**MATERIAL PROVIDED:**
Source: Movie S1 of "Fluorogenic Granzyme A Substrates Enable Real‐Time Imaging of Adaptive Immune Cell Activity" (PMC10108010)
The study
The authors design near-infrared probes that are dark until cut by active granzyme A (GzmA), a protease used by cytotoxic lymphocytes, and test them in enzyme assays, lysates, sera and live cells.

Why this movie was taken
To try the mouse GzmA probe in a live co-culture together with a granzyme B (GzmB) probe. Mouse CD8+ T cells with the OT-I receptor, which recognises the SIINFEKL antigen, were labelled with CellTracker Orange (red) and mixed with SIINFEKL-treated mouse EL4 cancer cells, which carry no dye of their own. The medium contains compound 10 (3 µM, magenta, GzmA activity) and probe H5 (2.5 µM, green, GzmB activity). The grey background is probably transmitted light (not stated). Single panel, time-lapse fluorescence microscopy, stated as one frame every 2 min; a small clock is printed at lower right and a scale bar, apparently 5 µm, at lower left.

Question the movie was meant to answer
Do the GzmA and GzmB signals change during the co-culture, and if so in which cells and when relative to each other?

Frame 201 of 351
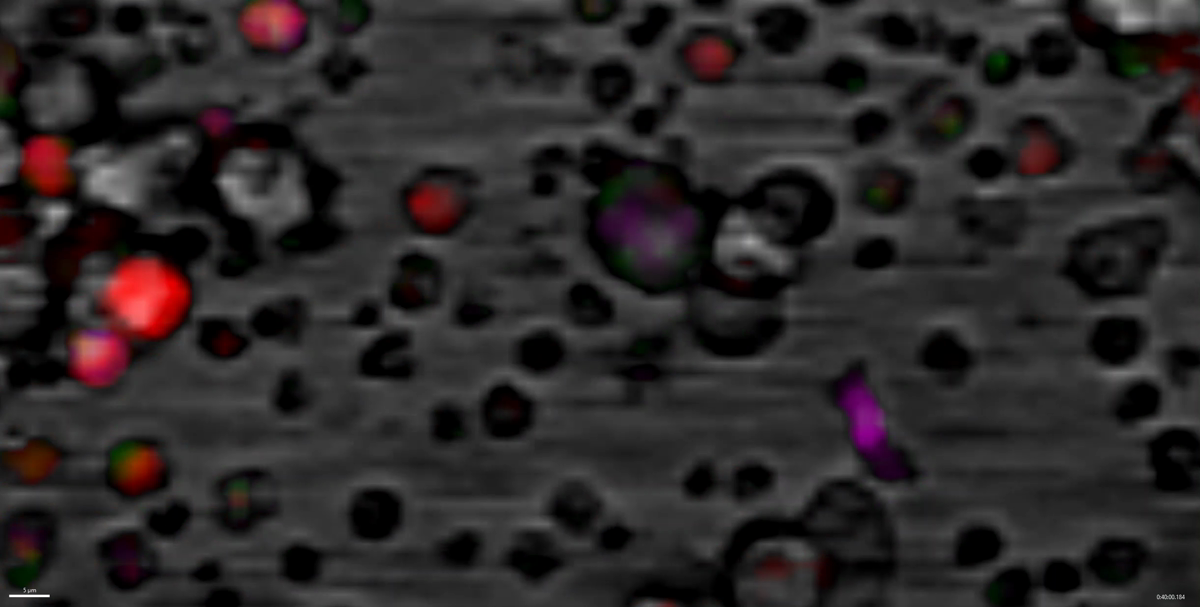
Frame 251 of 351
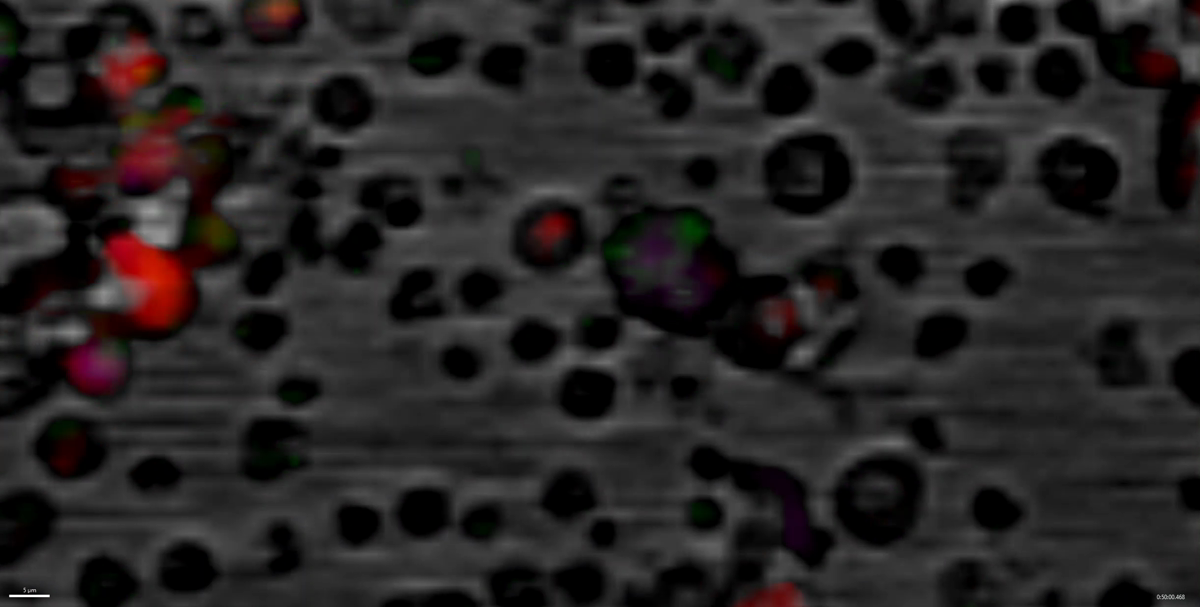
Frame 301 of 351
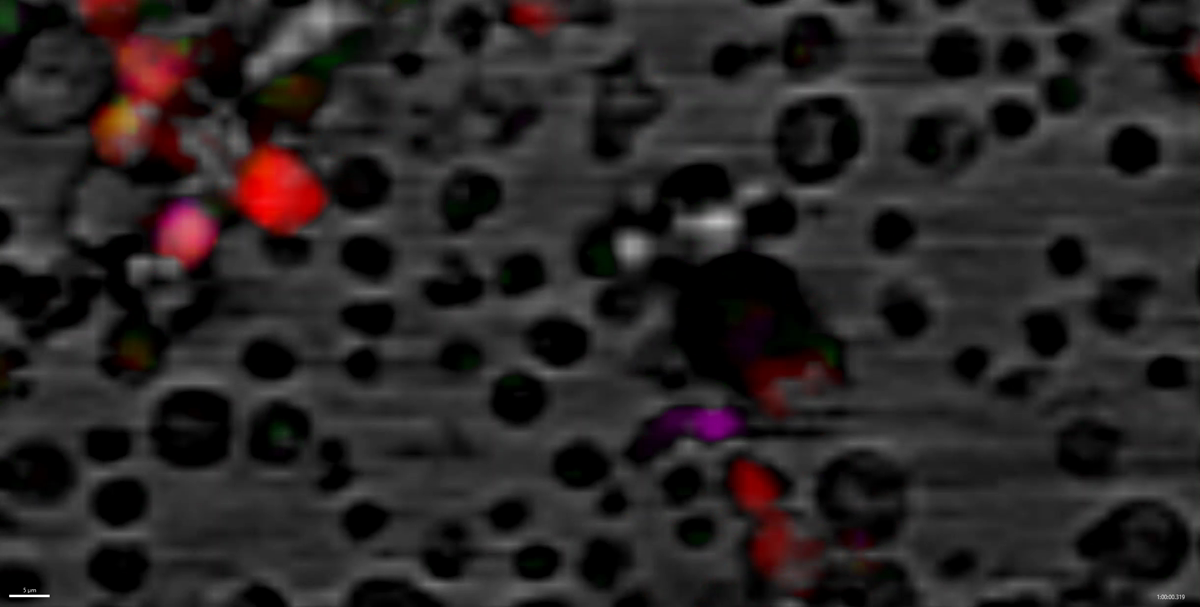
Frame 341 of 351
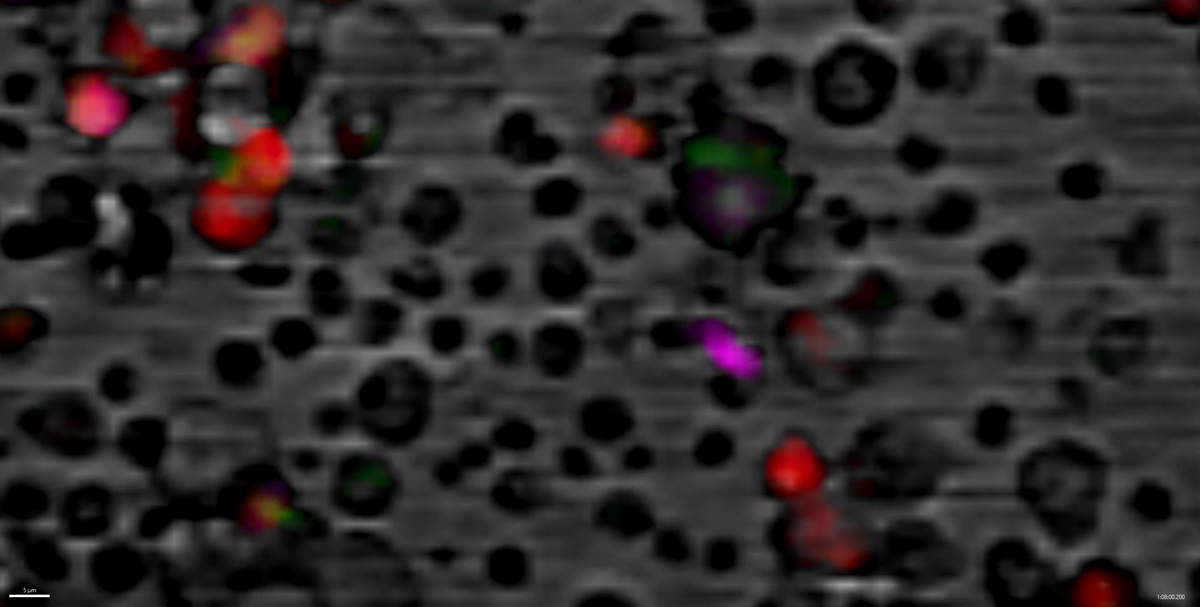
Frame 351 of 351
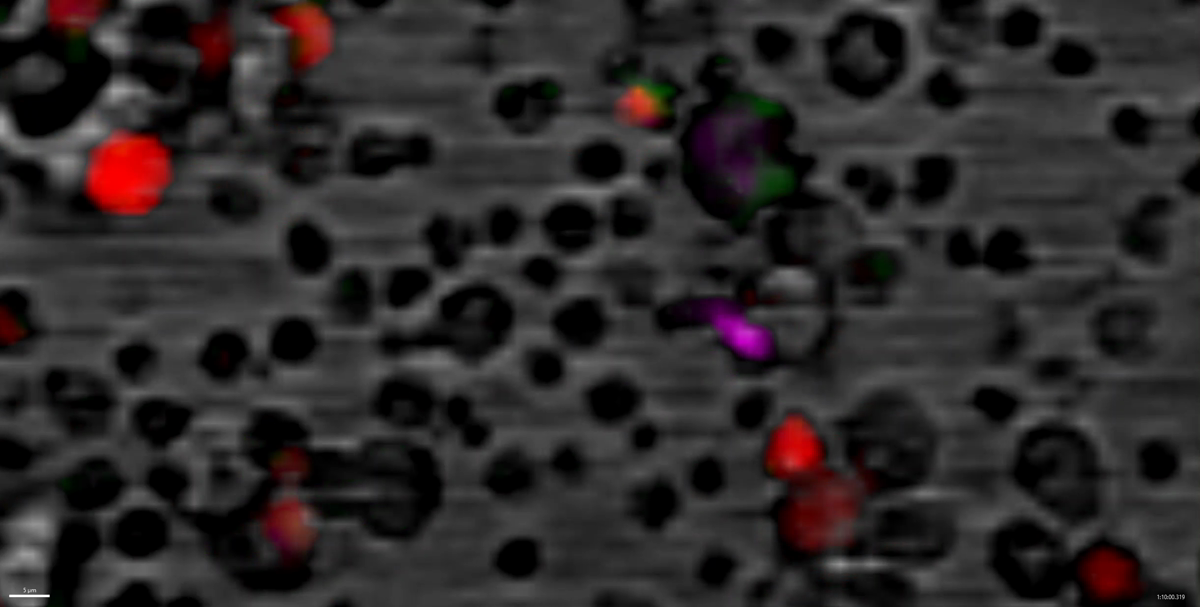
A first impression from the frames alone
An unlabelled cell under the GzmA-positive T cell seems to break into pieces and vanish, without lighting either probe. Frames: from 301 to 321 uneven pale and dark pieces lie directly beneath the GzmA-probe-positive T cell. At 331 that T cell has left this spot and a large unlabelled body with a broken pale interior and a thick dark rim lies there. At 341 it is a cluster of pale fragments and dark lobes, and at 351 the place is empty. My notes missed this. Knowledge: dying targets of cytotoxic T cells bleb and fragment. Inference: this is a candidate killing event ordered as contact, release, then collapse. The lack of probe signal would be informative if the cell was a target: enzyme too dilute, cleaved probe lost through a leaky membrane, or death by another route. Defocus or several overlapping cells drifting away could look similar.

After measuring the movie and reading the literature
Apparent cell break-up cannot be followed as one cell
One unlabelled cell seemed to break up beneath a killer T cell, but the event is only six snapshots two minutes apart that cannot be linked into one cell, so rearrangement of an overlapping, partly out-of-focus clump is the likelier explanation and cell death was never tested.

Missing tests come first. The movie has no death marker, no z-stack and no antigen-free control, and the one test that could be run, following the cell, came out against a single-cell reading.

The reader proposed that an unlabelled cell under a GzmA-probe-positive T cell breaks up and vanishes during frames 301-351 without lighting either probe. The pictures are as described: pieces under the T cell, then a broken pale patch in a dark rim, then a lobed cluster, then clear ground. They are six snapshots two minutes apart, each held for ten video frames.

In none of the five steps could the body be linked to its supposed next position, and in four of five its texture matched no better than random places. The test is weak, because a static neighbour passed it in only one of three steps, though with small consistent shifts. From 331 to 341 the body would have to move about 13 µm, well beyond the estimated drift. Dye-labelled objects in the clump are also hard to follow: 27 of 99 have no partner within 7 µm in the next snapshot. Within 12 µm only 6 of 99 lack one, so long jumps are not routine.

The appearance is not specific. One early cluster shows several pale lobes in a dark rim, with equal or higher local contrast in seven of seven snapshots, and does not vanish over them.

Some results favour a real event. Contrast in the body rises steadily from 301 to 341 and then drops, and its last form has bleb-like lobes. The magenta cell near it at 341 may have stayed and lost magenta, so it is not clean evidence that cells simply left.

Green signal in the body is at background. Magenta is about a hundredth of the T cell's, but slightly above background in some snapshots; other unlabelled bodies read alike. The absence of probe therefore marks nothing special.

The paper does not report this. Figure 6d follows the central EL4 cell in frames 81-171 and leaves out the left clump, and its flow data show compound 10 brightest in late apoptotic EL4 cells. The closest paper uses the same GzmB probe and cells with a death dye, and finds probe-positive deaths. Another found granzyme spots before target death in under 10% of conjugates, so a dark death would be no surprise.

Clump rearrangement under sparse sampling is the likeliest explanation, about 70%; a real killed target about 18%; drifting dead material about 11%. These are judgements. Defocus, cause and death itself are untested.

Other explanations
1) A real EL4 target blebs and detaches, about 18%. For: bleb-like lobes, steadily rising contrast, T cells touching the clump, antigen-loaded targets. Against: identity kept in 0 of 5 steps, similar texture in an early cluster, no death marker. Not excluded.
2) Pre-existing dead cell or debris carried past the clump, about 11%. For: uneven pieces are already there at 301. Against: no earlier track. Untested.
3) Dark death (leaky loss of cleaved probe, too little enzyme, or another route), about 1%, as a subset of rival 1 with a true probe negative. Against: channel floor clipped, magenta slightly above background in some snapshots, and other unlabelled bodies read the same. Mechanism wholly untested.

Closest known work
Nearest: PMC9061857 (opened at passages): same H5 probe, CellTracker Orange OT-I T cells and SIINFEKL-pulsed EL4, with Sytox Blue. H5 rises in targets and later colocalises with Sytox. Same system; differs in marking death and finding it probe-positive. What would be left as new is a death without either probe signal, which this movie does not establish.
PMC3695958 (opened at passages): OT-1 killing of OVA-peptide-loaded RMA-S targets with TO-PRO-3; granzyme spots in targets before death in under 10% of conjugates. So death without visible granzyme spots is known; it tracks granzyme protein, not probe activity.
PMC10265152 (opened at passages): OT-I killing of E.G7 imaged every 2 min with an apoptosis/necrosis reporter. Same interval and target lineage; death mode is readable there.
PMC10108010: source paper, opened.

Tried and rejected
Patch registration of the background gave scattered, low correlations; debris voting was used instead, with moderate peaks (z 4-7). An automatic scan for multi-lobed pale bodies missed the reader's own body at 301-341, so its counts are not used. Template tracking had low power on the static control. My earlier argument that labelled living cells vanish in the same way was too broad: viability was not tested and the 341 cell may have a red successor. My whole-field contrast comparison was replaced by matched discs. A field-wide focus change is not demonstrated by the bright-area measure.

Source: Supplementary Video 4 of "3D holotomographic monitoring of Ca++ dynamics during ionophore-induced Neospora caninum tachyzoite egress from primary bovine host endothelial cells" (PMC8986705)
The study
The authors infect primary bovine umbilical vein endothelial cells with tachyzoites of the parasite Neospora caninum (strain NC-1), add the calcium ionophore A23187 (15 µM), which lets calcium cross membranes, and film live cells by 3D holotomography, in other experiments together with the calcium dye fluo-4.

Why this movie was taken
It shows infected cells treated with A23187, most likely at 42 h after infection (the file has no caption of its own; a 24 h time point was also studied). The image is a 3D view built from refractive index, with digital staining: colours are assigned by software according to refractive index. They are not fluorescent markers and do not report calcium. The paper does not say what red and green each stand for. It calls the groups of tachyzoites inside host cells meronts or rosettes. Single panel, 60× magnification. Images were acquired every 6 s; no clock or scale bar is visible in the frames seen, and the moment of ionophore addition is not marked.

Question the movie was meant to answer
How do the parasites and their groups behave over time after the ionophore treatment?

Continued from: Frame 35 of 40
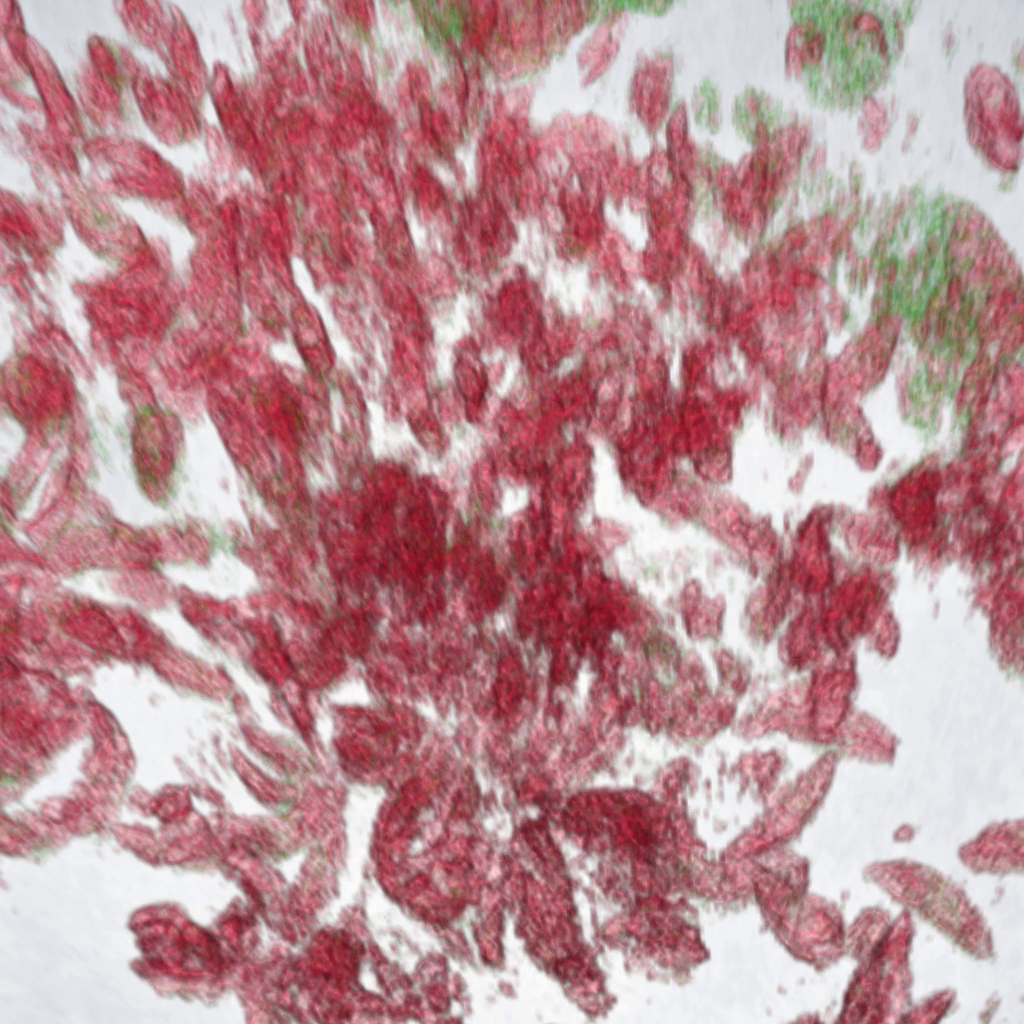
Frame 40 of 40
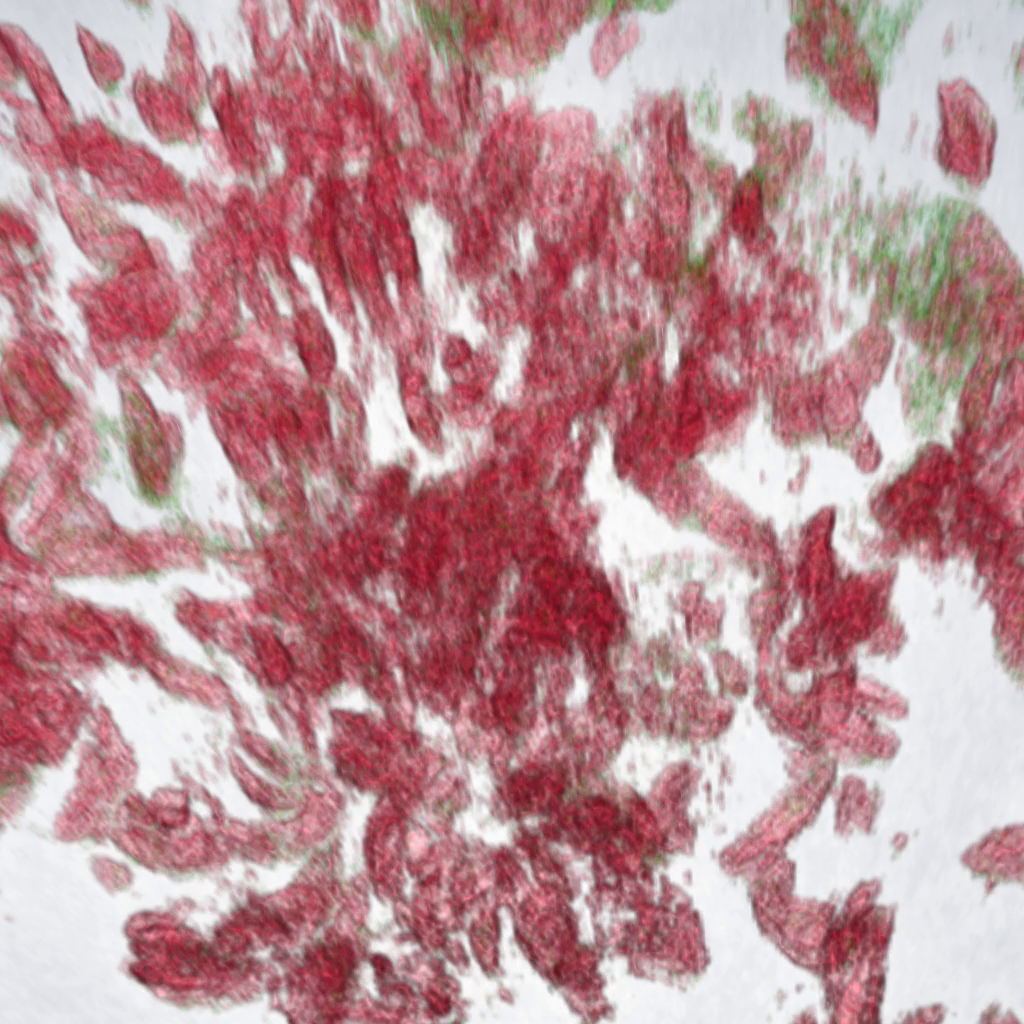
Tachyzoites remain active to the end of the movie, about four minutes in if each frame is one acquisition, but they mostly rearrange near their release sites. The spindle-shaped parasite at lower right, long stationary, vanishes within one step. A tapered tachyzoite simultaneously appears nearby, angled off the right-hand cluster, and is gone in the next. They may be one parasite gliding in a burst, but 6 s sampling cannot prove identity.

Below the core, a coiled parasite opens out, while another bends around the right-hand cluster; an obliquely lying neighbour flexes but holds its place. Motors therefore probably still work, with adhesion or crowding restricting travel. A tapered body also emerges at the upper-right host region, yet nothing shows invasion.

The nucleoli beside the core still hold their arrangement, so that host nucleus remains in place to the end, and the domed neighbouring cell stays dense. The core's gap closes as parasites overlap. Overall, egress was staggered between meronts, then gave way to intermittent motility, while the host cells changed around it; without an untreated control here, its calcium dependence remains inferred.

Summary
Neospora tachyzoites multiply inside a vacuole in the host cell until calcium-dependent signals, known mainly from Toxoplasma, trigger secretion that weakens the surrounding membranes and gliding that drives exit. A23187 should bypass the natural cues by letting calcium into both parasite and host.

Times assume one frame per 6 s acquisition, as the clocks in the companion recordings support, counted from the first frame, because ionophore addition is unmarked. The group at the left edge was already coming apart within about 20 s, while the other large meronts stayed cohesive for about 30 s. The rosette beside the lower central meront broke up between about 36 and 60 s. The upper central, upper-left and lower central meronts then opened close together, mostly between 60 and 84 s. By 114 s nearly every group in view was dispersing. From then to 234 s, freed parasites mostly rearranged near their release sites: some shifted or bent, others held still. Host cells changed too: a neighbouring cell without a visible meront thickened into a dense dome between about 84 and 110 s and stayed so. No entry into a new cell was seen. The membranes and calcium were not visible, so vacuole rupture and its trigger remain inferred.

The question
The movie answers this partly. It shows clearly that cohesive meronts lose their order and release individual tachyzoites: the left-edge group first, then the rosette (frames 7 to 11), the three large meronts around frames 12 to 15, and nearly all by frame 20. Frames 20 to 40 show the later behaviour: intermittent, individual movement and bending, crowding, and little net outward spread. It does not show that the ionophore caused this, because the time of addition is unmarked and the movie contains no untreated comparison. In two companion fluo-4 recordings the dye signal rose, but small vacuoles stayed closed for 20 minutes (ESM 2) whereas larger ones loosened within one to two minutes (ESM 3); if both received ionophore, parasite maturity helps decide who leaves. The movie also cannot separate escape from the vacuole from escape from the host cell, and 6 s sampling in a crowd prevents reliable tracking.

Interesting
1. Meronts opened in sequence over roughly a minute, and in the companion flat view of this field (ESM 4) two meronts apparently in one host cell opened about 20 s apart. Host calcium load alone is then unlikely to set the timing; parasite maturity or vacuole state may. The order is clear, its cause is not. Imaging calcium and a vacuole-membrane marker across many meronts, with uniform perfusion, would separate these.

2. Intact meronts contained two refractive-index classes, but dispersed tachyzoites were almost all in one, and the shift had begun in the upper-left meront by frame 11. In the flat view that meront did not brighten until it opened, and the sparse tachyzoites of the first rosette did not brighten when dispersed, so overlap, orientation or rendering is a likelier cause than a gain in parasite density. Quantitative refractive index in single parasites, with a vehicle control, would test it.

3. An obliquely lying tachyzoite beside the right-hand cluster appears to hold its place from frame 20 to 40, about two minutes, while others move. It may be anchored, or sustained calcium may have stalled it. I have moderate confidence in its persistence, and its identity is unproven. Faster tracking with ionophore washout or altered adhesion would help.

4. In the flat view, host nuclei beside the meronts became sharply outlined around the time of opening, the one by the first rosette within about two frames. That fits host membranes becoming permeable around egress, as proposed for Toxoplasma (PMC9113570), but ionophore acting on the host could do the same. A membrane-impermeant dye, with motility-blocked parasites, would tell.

**TO DO:** Pull every line containing "caninum" out of the records.

**RESPONSE FOR THIS EXERCISE:**
Source: Supplementary Video 4 of "3D holotomographic monitoring of Ca++ dynamics during ionophore-induced Neospora caninum tachyzoite egress from primary bovine host endothelial cells" (PMC8986705)
The authors infect primary bovine umbilical vein endothelial cells with tachyzoites of the parasite Neospora caninum (strain NC-1), add the calcium ionophore A23187 (15 µM), which lets calcium cross membranes, and film live cells by 3D holotomography, in other experiments together with the calcium dye fluo-4.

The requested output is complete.